[Items from a data source]
%%
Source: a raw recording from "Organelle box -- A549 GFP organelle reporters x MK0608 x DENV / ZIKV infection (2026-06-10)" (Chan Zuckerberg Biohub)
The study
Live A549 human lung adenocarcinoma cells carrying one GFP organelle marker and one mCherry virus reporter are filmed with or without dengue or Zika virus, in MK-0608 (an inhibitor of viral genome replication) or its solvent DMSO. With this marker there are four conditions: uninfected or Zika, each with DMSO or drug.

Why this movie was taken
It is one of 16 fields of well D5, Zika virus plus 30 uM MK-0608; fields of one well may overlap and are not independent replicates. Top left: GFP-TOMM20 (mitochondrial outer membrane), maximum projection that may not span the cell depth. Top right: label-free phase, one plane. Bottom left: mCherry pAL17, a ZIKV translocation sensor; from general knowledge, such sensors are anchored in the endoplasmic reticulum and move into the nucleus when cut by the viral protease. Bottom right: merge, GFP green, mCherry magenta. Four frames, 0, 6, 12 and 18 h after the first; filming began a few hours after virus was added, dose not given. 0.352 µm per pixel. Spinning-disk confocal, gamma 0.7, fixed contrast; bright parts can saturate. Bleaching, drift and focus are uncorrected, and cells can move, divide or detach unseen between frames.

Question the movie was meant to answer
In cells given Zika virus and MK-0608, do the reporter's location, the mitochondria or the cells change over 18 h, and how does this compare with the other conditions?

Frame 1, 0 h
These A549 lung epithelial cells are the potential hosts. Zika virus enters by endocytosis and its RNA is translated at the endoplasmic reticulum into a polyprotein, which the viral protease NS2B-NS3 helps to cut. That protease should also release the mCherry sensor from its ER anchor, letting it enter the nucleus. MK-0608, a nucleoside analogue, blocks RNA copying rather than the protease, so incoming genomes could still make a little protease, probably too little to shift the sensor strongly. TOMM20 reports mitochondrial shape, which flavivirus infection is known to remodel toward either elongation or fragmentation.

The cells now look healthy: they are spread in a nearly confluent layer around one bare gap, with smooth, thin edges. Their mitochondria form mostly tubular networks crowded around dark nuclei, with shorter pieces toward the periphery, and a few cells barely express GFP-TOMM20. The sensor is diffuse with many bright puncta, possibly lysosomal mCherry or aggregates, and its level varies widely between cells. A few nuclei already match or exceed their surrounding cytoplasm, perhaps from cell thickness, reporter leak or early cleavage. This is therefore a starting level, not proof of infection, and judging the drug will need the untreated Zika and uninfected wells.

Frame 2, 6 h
%%
» Brief
Return each line above exactly as it appears.

» Your response
Source: a raw recording from "Organelle box -- A549 GFP organelle reporters x MK0608 x DENV / ZIKV infection (2026-06-10)" (Chan Zuckerberg Biohub)
The study
Live A549 human lung adenocarcinoma cells carrying one GFP organelle marker and one mCherry virus reporter are filmed with or without dengue or Zika virus, in MK-0608 (an inhibitor of viral genome replication) or its solvent DMSO. With this marker there are four conditions: uninfected or Zika, each with DMSO or drug.

Why this movie was taken
It is one of 16 fields of well D5, Zika virus plus 30 uM MK-0608; fields of one well may overlap and are not independent replicates. Top left: GFP-TOMM20 (mitochondrial outer membrane), maximum projection that may not span the cell depth. Top right: label-free phase, one plane. Bottom left: mCherry pAL17, a ZIKV translocation sensor; from general knowledge, such sensors are anchored in the endoplasmic reticulum and move into the nucleus when cut by the viral protease. Bottom right: merge, GFP green, mCherry magenta. Four frames, 0, 6, 12 and 18 h after the first; filming began a few hours after virus was added, dose not given. 0.352 µm per pixel. Spinning-disk confocal, gamma 0.7, fixed contrast; bright parts can saturate. Bleaching, drift and focus are uncorrected, and cells can move, divide or detach unseen between frames.

Question the movie was meant to answer
In cells given Zika virus and MK-0608, do the reporter's location, the mitochondria or the cells change over 18 h, and how does this compare with the other conditions?

Frame 1, 0 h
These A549 lung epithelial cells are the potential hosts. Zika virus enters by endocytosis and its RNA is translated at the endoplasmic reticulum into a polyprotein, which the viral protease NS2B-NS3 helps to cut. That protease should also release the mCherry sensor from its ER anchor, letting it enter the nucleus. MK-0608, a nucleoside analogue, blocks RNA copying rather than the protease, so incoming genomes could still make a little protease, probably too little to shift the sensor strongly. TOMM20 reports mitochondrial shape, which flavivirus infection is known to remodel toward either elongation or fragmentation.

The cells now look healthy: they are spread in a nearly confluent layer around one bare gap, with smooth, thin edges. Their mitochondria form mostly tubular networks crowded around dark nuclei, with shorter pieces toward the periphery, and a few cells barely express GFP-TOMM20. The sensor is diffuse with many bright puncta, possibly lysosomal mCherry or aggregates, and its level varies widely between cells. A few nuclei already match or exceed their surrounding cytoplasm, perhaps from cell thickness, reporter leak or early cleavage. This is therefore a starting level, not proof of infection, and judging the drug will need the untreated Zika and uninfected wells.

Frame 2, 6 h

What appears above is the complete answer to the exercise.